2. 希望年収は根拠とセットで。 「今より100万上げたい」ではなく「同職種・同規模のレンジがこの水準で、自分は担当範囲がここまで広い」と組み立てる。Findyの年収予測やスカウトの提示レンジが根拠に使えます。
3. 交渉が動くのは内定「前」。 オファーレターが出た後の金額はほぼ動きません。条件のすり合わせは最終面接の前後、意向確認のタイミングで起きています。
4. 現年収は盛らない。 源泉徴収票の提出を求められる会社は珍しくない。数字が食い違えば、条件の再提示どころか内定自体が危うくなります。

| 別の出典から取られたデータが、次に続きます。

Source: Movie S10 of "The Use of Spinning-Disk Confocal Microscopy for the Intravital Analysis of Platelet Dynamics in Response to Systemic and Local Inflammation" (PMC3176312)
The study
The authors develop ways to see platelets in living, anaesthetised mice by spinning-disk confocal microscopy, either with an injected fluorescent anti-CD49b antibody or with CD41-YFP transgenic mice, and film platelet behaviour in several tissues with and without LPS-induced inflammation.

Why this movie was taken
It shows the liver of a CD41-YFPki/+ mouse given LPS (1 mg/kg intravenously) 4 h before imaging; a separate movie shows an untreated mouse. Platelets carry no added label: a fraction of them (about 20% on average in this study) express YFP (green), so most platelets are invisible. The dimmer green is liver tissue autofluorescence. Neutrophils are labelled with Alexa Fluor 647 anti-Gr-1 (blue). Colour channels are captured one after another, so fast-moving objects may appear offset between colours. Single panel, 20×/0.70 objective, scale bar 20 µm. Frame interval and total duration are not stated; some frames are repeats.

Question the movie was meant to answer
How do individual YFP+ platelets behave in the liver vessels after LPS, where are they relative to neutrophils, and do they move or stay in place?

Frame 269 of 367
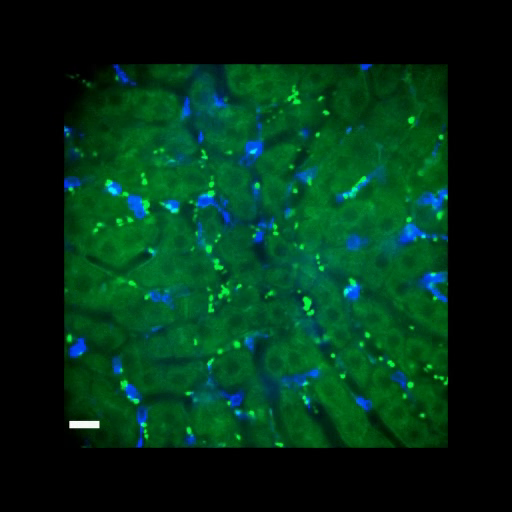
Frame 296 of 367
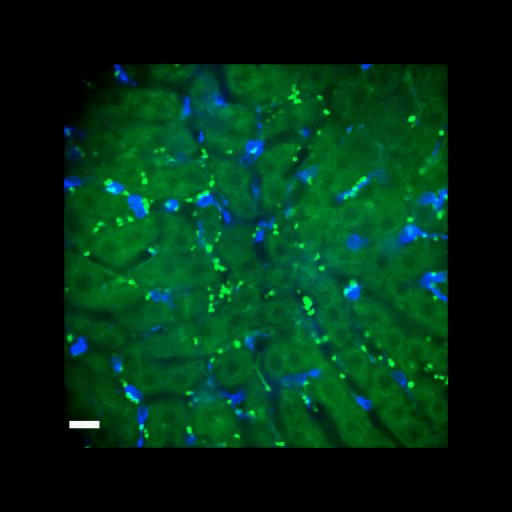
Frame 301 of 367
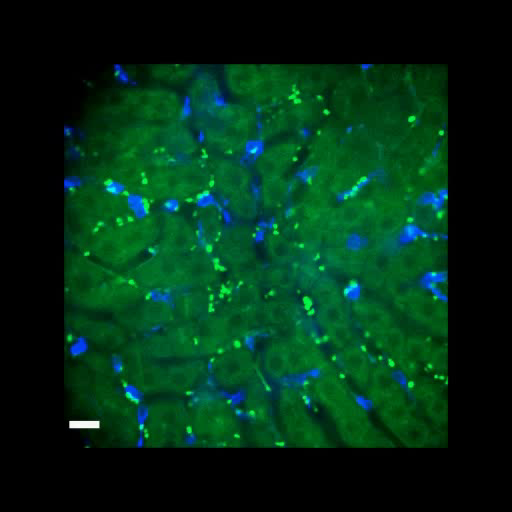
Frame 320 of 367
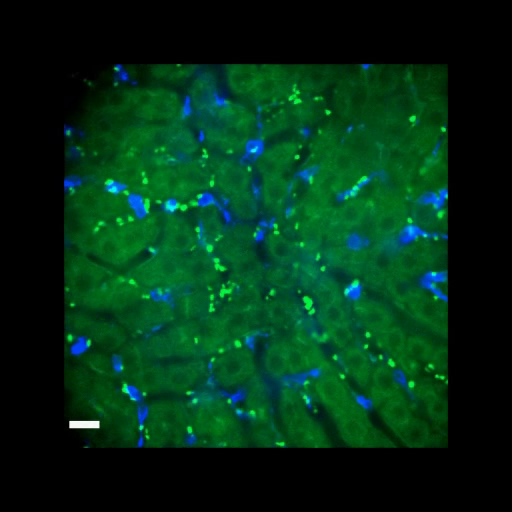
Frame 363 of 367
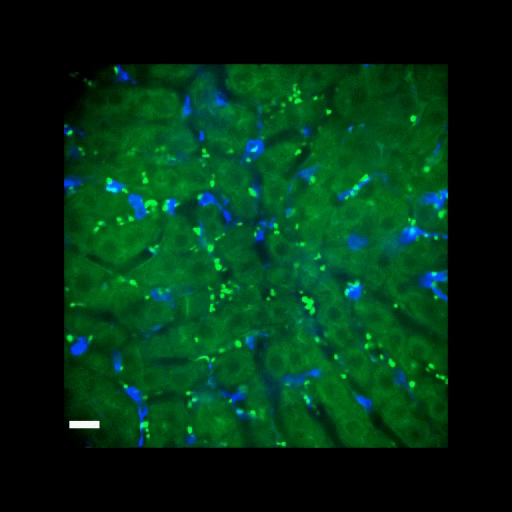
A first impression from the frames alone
A platelet group is passed along three nearly stationary neutrophils. Seen: YFP+ platelets leave the hooked cell's upper side, form a bridge to the next neutrophil by 320-331, span the next gap at 342, and pile against the third at 352-363 while the first gap clears. Inference: the order and the emptying behind suggest one cohort released and recaptured, with neutrophils acting as successive brakes. Individuals cannot be followed, so a wave of new arrivals remains possible.

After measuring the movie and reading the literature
A platelet clump moves along three white cells
Once in this movie of an endotoxin-treated mouse liver, a bright clump of platelets left one white blood cell, moved slowly over a second, and came to rest between the second and a third; whether the same platelets made the whole trip cannot be seen.

First, what could not be tested: individual platelets cannot be followed, about 80% carry no label, flow was not measured, and there is one event in one row of three neutrophils in one movie.

After endotoxin, neutrophils lodge in liver sinusoids and platelets gather on them. Late in Movie S10 a group of YFP+ platelets appears to be passed along three of them. The sequence itself is there. The movie has about 62 exposures, most shown six times, and the event covers about eleven. A patch that sat on the hooked neutrophil from about frame 199 starts to move at frames 295-301. The kymograph shows a continuous band from it through the first gap, over the rounded cell and into the second gap. The largest blob moves about 32 µm while the outer cells stay fixed and the middle one shifts about 1 µm. Peaks follow in order: first gap at frame 319, middle cell at 331, second gap at 349. The moving-line score on this path exceeded all 300 shuffles (p = 0.003), but the path was picked afterwards and the null is lenient.

Several measurements go against the simple handover. Chain signal rises 54% and falls back, so the group is not a closed cohort; other platelets enter upstream. The third cell's own edge shows no lasting gain: the pile lies in the gap beside it, and part stays on the middle cell's downstream edge. The middle cell ends with less signal than before, so its own platelets may have moved too. No stop on its body is resolved, but merging with platelets already there limits that measurement. A generic blob tracker found one track in the real movie and also in 4 of 8 shuffled ones, so that count is not evidence.

None of the four other movies tested gave a confirmed three-cell passage; S5 tracks remain unchecked, and the untreated movie has few neutrophils.

I favour one loose cluster with additions (about 0.65) over successive new arrivals (about 0.22). Cause is untested: flow, adhesion and an unseen carrier cell all remain possible.

The source paper describes aggregates growing, sloughing off, flowing over neutrophils and bridging two of them, without linking these steps. The nearest study opened saw platelets slide to the downstream face of artificial bumps, rope down and attach to downstream bumps. What remains new is a single liver example. Photoconverting a clump with all platelets labelled would settle whether the same platelets arrive.

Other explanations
1. Wave of new arrivals captured one site after another: for, total YFP rises and upstream platelets are seen; against, A empties, the band is continuous, blobs overlap. About 0.22 as the main explanation; some contribution is very likely.
2. Platelets carried on an unseen Gr-1-negative cell: no blue cell travels in the kymograph, but unlabelled cells are invisible. About 0.08; not excluded.
3. Focus or drift: A, C and neighbouring platelets stay fixed while the band moves 32 µm. About 0.03 for the motion; focus may explain part of the rise and fall of intensity.
4. Codec interpolation: the event spans about 10 different exposures. About 0.02.

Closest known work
PMC6828708 (opened, passages), nearest: LPS cremaster venules and neutrophil-sized bumps under flow; on bumps, platelets move to the downstream face, form tethers, 'rope down' in the stream and 'were also observed to adhere to downstream bumps'. Same capture, slide and recapture; differs in being artificial bumps over minutes with tethered platelets. Left as new: one in vivo liver-sinusoid example beside real neutrophils.
PMC3176312 (source, opened, passages): same tissue and stimulus, gives growth, tearing off, flow over a neutrophil and two-cell bridges, not the linked sequence.
PMC7918512 (opened, passages): endotoxemic mouse liver, platelet aggregates on neutrophils counted; no passage between cells in what I read.
PMC1550823 (opened, passages): septic rat liver, rolling and sticking platelets; no cell-to-cell passage in what I read.

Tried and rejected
Strict conservation of YFP: fails. Lasting gain on C's own edge: not found. My earlier claim that B does not brake at all: narrowed, since part of the group stays on B's downstream edge. Blob-track count as evidence: rejected, because 4 of 8 shuffled runs also gave one track. At looser settings main gives 10 and 19 travelling tracks, not checked one by one. S7 pair near (220,166)-(265,169): platelets stay in the gap for many exposures. One tracker run returned no output and was rerun.

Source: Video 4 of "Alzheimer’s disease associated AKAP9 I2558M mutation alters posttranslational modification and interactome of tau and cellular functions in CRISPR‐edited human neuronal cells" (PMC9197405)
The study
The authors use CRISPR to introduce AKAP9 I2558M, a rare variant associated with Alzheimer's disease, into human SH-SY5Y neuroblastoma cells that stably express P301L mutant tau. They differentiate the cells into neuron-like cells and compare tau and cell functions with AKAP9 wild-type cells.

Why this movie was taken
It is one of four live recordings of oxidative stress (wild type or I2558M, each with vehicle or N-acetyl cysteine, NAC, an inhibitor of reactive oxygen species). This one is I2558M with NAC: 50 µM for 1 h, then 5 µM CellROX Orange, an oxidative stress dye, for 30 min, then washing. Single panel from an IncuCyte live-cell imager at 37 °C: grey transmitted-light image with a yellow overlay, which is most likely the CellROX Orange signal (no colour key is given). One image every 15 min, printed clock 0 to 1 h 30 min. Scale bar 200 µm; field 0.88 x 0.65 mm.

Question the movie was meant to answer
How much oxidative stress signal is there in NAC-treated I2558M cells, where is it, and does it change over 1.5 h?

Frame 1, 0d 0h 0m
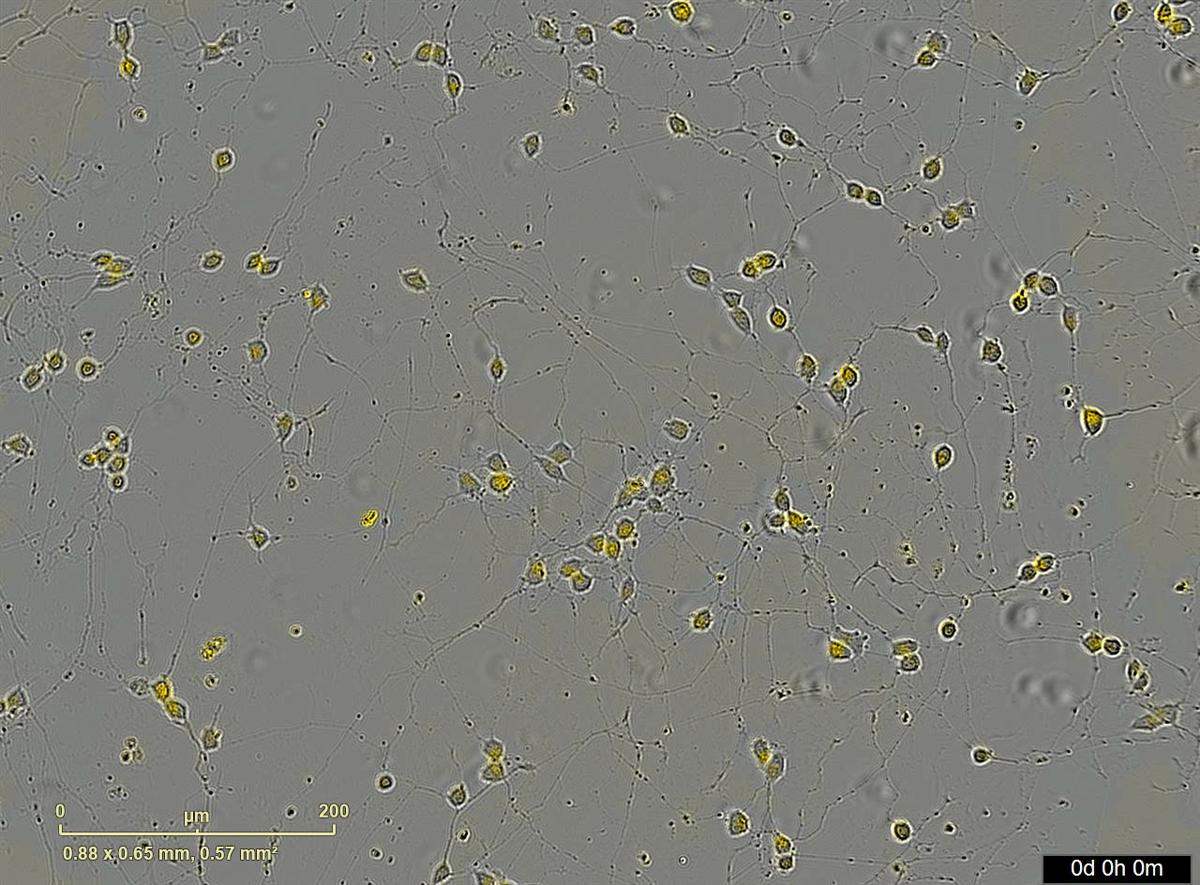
These are human SH-SY5Y neuroblastoma cells differentiated into a neuron-like state, carrying P301L tau, which binds microtubules poorly and aggregates readily, and AKAP9 I2558M. AKAP9 is a scaffold known from other work to hold PKA and other signalling enzymes at the centrosome and Golgi. Mitochondria and oxidases constantly make reactive oxygen species, which glutathione and antioxidant enzymes remove; NAC scavenges some directly and supplies cysteine for glutathione. CellROX Orange enters live cells and fluoresces once oxidised, so the movie probes how much oxidation persists despite NAC.

At time zero the cells have compact bodies, single or in small clusters, and long, thin, branching neurites that form a sparse network. Oxidised dye is already present in many cell bodies, so NAC has not abolished the signal, although only the vehicle recording can show whether it lowered it. Touching neighbours differ strongly, suggesting cell-to-cell differences in oxidant load or dye uptake. The neurites show almost no signal, probably because they hold little cytoplasm and few mitochondria, although weak signal could fall below the display threshold. Some neurites are beaded, some cells are rounded, and a few granular, neurite-free bodies also carry signal; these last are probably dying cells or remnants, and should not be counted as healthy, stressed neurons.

5. エージェントの利害は基本的に一致している。 報酬が年収×30〜35%である以上、あなたの年収が上がれば取り分も増える。交渉は積極的に頼っていい。ただし「決めてほしい」圧も同じ構造から生まれます。僕もJACリクルートメントで承諾を迷っていたとき、カフェまで来て押し込まれました。担当者自体はとても良かったのですが、あの局面だけは自分で時間を取るべきだった。
年収800万円を超えたあたりから、エージェントの顔ぶれも扱いも変わります。その水準の話は年収1000万超えたら転職エージェントが変わるに書きました。
まとめ
- ▸41社の比較表で選べないのは、軸ではなく在庫が並んでいるから
- ▸特化型と総合型の違いは、詳しさの程度ではなく組織の切り方と、非公開求人が非公開になる理由
- ▸特化型は経験者の条件アップに強く未経験には薄い(レバテックの「実務経験が浅い方OK」は0.6%)。総合型はエリアと職種変更に強く、技術要件の解像度では劣る
- ▸スカウト型は転職する気がなくても、市場価値の計測装置として使える
- ▸登録は3〜4社まで。応募先の一覧は自分で管理する
- ▸どのサービスを選ぶかより、面談に何を持っていくかのほうが結果を変える
最後の一行が、5回転職して一番強く思っていることです。僕は1回目の転職で職務経歴書を作らずにエージェントへ行って、その代償を払いました。登録は5分で終わりますが、面談までの数日で書類をどこまで仕上げられるかが、そのあとの数ヶ月を決めます。